MATERIALS PROVIDED:
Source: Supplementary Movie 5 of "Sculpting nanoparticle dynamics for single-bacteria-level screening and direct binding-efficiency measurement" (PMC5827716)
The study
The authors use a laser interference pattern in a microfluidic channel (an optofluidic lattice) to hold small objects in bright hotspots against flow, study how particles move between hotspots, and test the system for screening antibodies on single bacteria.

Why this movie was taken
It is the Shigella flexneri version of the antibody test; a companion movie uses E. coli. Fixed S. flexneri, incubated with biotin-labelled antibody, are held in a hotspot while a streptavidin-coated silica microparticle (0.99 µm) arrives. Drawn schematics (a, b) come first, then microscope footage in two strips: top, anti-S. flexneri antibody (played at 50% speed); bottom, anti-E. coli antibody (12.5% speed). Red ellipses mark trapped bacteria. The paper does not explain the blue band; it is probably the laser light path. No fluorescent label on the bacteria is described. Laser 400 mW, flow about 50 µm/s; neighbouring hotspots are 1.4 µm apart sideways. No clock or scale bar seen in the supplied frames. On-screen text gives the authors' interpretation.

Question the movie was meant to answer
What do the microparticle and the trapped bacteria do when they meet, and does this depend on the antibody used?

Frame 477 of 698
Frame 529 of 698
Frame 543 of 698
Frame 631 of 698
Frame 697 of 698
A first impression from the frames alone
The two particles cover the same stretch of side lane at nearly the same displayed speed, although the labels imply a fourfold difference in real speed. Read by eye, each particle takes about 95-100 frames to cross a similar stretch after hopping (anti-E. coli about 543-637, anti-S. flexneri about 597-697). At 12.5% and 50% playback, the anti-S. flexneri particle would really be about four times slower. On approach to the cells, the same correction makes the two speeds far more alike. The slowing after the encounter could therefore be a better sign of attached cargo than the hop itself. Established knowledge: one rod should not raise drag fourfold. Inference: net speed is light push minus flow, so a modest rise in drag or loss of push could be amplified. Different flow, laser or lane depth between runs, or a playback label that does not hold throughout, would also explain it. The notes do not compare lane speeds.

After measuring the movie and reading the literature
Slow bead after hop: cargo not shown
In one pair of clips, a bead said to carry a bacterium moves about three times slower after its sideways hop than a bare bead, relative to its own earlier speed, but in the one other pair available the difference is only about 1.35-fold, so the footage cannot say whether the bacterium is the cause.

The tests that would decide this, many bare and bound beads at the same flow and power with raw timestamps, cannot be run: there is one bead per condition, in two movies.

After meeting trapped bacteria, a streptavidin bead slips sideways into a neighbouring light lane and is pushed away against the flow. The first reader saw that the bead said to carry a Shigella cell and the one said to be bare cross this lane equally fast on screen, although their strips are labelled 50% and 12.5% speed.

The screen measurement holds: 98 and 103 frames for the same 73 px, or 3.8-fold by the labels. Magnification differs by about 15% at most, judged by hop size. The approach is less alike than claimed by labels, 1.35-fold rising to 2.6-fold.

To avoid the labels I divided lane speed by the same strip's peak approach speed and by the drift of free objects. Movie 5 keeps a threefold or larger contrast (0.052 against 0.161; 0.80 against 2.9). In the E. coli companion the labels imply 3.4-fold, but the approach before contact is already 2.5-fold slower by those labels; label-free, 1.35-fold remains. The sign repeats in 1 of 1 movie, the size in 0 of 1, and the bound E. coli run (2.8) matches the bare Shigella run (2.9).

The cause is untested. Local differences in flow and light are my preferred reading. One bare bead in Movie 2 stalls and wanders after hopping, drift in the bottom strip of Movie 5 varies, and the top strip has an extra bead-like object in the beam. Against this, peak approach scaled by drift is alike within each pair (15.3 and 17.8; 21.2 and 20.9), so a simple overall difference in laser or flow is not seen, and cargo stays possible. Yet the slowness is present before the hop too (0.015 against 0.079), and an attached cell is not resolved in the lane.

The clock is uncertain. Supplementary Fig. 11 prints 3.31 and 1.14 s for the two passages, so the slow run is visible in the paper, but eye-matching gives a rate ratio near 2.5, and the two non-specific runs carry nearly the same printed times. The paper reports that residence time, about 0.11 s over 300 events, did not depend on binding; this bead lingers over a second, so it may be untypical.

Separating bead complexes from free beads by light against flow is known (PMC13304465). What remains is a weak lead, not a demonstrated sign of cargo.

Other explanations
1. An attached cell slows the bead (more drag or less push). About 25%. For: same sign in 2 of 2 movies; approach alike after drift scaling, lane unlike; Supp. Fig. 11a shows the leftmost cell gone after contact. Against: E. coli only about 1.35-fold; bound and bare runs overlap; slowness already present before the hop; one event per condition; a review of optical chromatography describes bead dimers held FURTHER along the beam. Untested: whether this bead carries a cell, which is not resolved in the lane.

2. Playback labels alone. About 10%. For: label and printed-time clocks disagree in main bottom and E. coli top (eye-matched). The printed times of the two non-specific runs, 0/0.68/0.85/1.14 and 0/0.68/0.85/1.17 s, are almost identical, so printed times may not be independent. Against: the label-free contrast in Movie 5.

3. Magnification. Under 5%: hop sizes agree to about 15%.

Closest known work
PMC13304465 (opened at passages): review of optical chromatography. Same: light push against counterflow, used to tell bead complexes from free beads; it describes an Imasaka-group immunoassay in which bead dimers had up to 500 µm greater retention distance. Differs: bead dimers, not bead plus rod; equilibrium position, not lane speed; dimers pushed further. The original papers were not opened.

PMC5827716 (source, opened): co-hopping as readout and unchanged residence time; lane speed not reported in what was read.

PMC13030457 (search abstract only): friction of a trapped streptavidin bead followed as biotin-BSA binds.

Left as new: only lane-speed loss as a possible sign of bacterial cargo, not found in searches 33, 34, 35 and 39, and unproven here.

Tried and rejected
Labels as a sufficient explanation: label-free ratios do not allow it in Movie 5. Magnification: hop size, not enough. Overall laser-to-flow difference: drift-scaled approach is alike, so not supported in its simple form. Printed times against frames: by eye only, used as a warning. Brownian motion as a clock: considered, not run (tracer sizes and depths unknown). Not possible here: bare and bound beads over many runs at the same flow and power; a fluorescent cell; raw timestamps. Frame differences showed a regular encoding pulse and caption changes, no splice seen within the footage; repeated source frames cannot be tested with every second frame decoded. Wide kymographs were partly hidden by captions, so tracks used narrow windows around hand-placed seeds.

YOUR TASK: For the records above, state how many lines include the string "screening", giving the number and nothing else.

RESPONSE TO THE EXERCISE: 2